TRY IT: What are the lines from the top of the entries below through the line containing "Frame 3, 12 h"? Return them exactly, both ends included, without the pictures.

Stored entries
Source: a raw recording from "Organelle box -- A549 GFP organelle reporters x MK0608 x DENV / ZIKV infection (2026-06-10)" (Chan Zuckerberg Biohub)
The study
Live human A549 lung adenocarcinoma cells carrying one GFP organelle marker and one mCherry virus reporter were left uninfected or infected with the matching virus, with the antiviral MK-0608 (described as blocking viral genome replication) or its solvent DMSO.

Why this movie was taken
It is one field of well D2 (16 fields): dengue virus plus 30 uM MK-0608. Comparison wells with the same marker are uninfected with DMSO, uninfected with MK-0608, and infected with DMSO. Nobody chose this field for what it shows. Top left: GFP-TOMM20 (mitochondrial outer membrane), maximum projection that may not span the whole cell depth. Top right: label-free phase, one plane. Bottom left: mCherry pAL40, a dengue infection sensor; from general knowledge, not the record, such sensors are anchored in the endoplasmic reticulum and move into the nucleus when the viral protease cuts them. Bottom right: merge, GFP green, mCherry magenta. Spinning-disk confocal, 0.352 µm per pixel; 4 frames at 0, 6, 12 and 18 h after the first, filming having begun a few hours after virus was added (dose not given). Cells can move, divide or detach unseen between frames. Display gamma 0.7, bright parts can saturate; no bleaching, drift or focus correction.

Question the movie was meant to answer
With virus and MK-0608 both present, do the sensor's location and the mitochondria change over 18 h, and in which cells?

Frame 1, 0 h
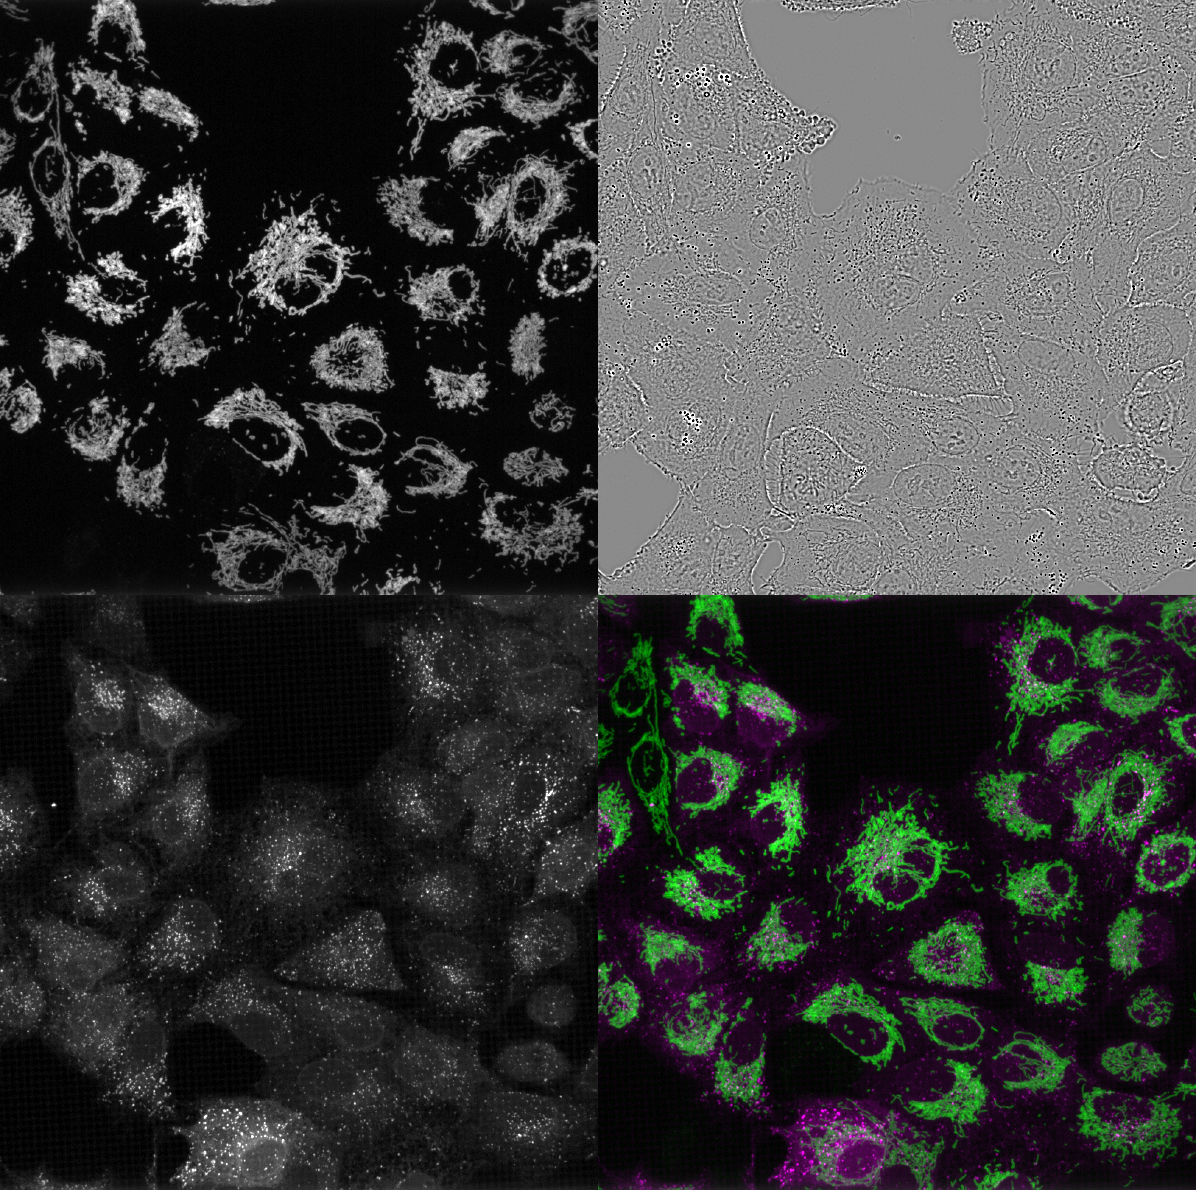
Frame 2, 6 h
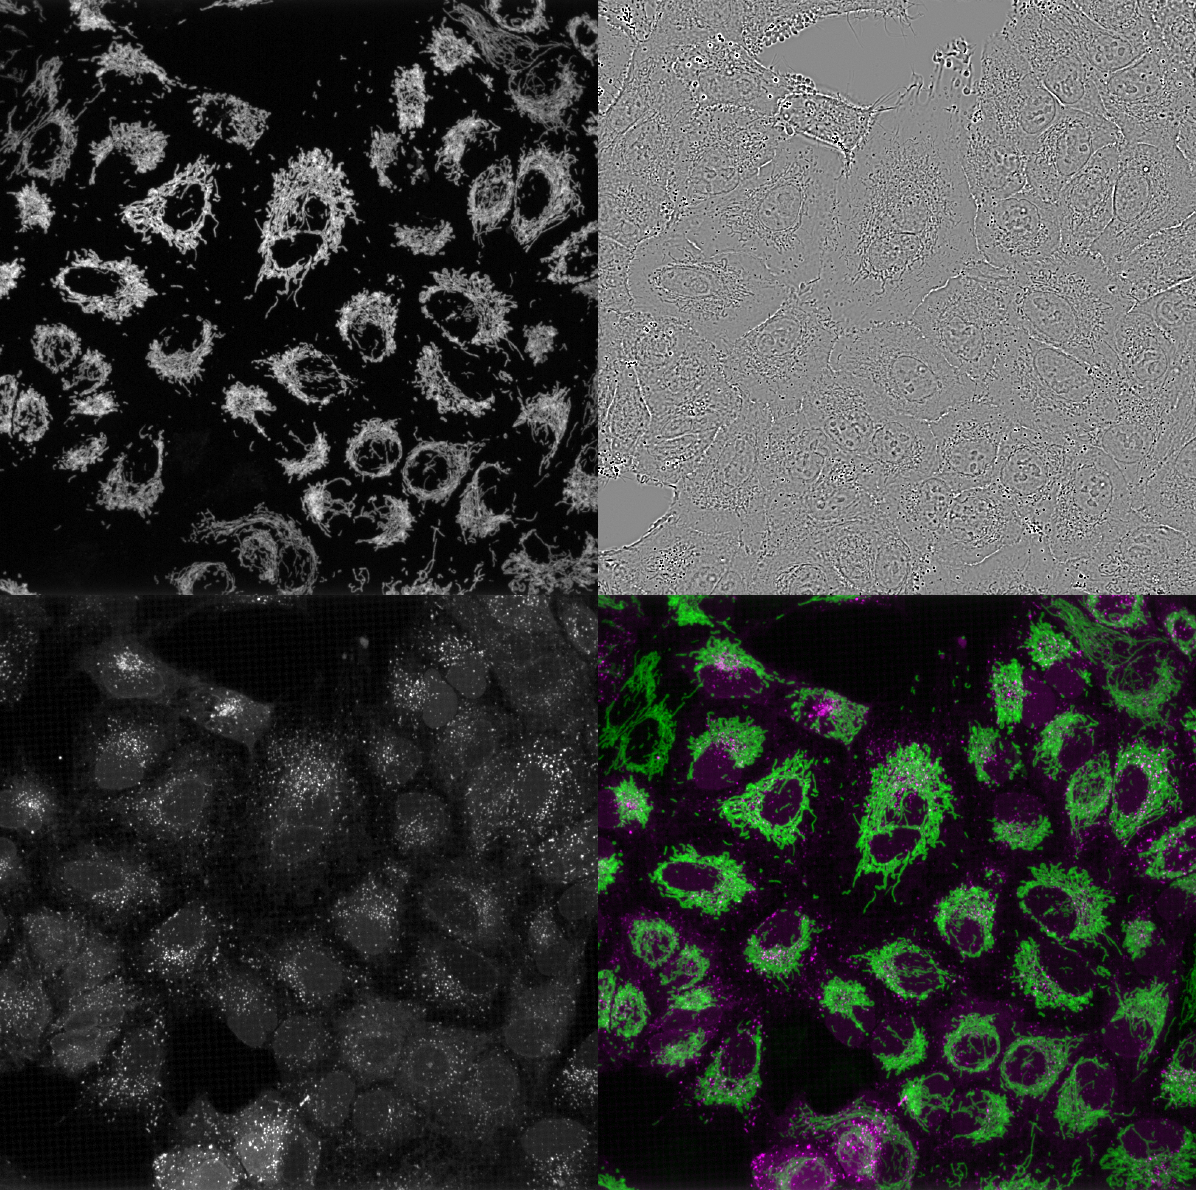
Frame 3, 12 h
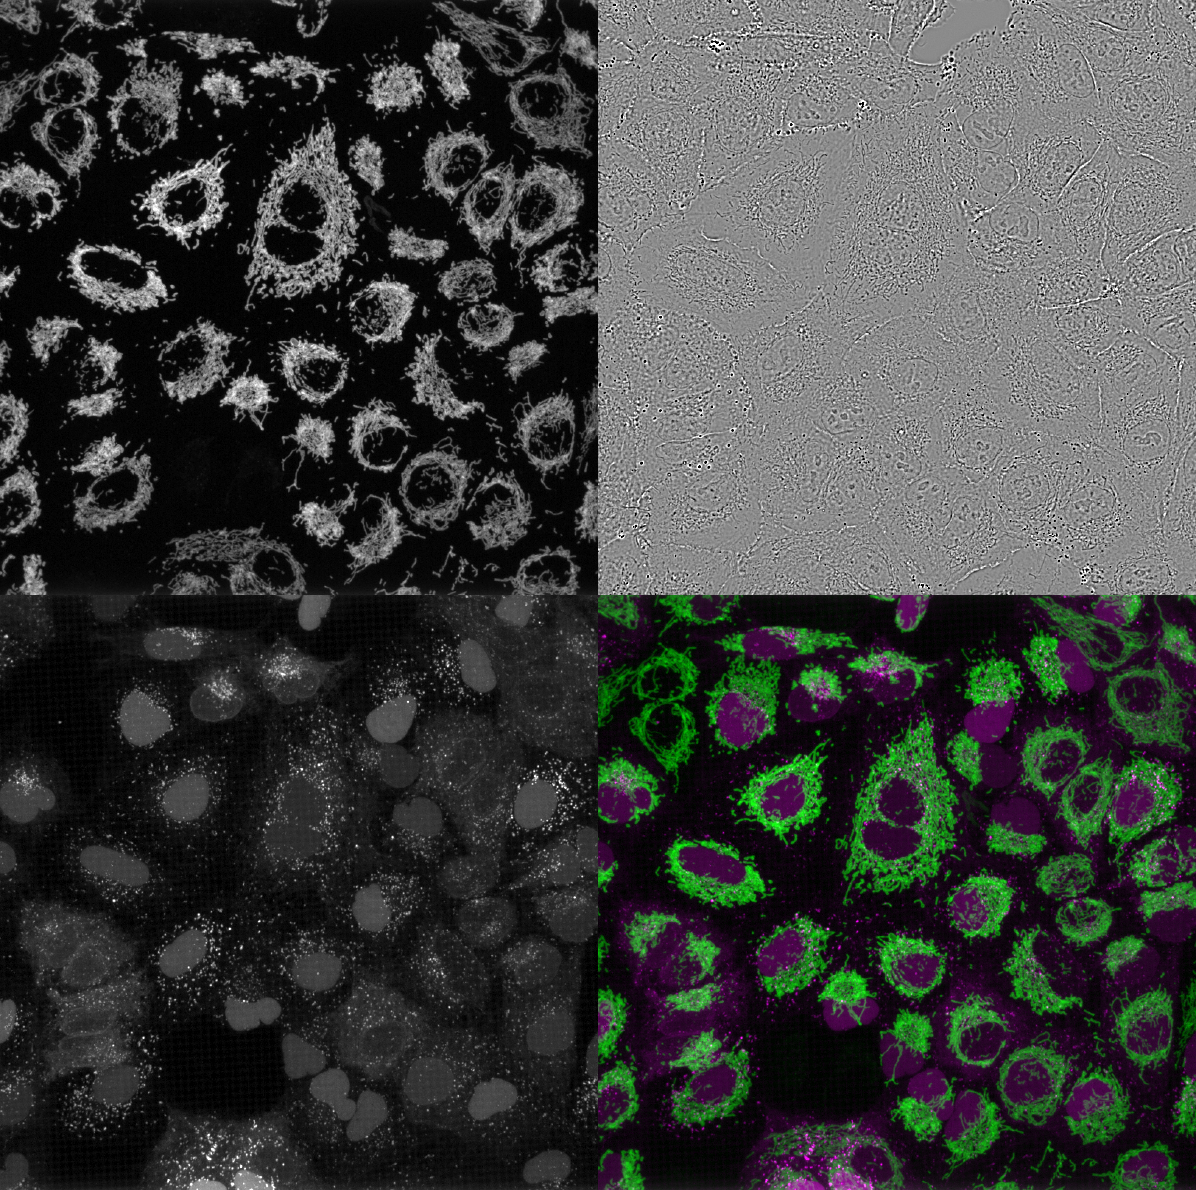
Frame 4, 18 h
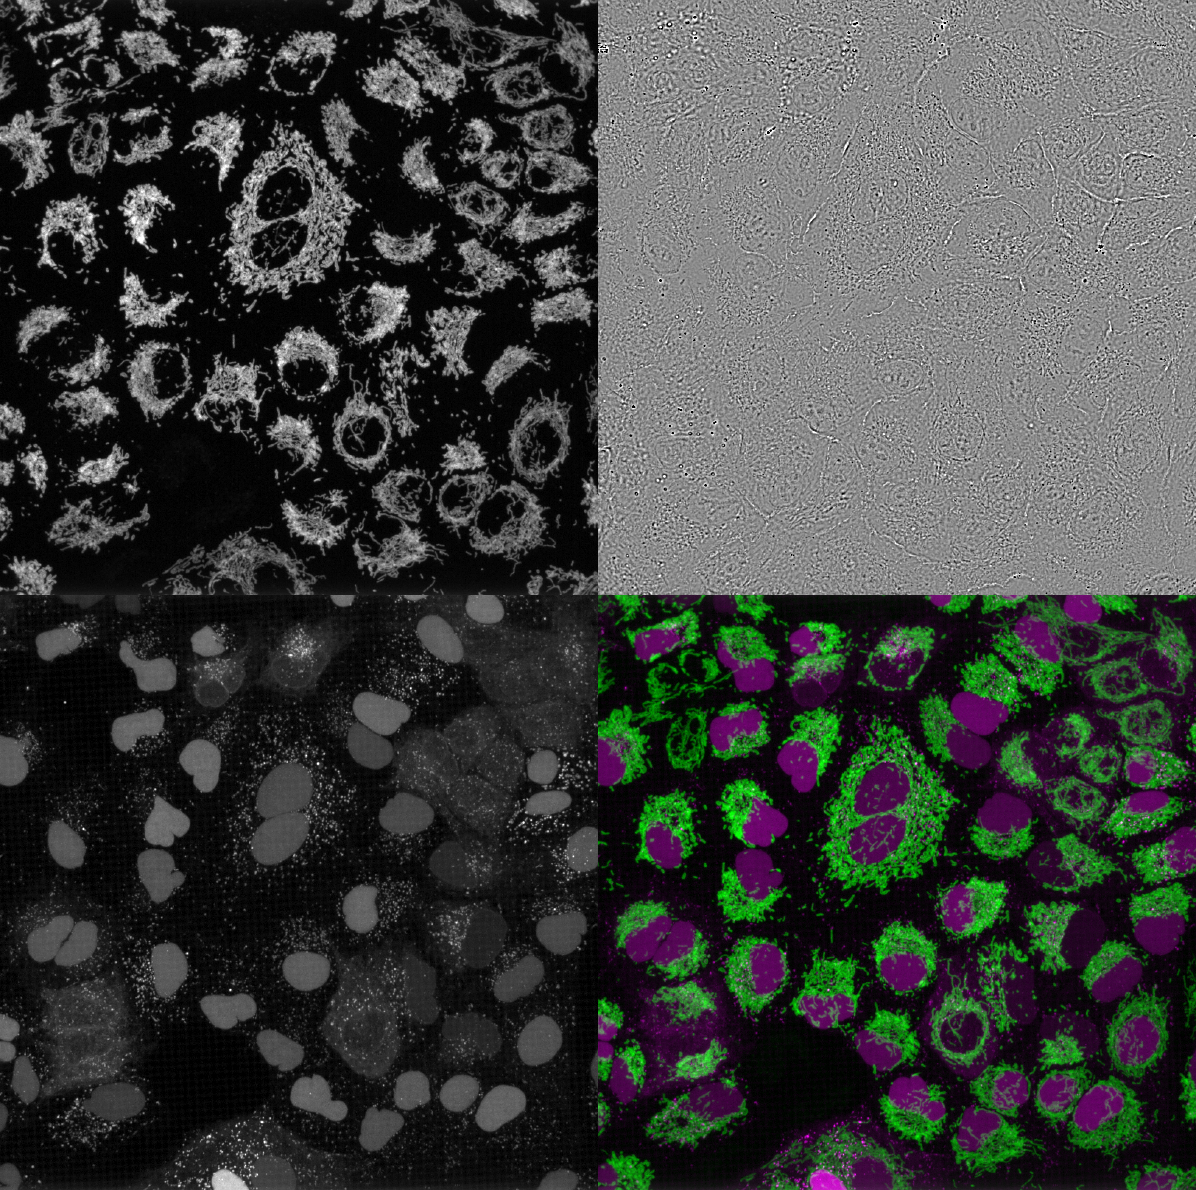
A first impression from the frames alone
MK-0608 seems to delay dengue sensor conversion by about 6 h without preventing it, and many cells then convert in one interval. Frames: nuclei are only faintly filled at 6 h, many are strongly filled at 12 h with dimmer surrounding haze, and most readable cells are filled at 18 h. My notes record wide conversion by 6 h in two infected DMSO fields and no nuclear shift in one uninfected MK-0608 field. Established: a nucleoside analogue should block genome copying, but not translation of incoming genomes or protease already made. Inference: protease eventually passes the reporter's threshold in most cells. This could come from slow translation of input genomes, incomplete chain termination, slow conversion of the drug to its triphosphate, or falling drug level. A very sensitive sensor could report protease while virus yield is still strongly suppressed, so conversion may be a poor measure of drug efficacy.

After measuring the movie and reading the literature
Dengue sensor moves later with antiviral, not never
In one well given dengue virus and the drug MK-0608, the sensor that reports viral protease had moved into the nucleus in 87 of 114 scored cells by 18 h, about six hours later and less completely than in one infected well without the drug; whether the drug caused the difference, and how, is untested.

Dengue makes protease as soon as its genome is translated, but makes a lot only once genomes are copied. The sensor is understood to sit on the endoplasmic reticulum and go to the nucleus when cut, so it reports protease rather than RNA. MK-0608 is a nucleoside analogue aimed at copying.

ANSWER BOX:
Source: a raw recording from "Organelle box -- A549 GFP organelle reporters x MK0608 x DENV / ZIKV infection (2026-06-10)" (Chan Zuckerberg Biohub)
The study
Live human A549 lung adenocarcinoma cells carrying one GFP organelle marker and one mCherry virus reporter were left uninfected or infected with the matching virus, with the antiviral MK-0608 (described as blocking viral genome replication) or its solvent DMSO.

Why this movie was taken
It is one field of well D2 (16 fields): dengue virus plus 30 uM MK-0608. Comparison wells with the same marker are uninfected with DMSO, uninfected with MK-0608, and infected with DMSO. Nobody chose this field for what it shows. Top left: GFP-TOMM20 (mitochondrial outer membrane), maximum projection that may not span the whole cell depth. Top right: label-free phase, one plane. Bottom left: mCherry pAL40, a dengue infection sensor; from general knowledge, not the record, such sensors are anchored in the endoplasmic reticulum and move into the nucleus when the viral protease cuts them. Bottom right: merge, GFP green, mCherry magenta. Spinning-disk confocal, 0.352 µm per pixel; 4 frames at 0, 6, 12 and 18 h after the first, filming having begun a few hours after virus was added (dose not given). Cells can move, divide or detach unseen between frames. Display gamma 0.7, bright parts can saturate; no bleaching, drift or focus correction.

Question the movie was meant to answer
With virus and MK-0608 both present, do the sensor's location and the mitochondria change over 18 h, and in which cells?

Frame 1, 0 h
Frame 2, 6 h
Frame 3, 12 h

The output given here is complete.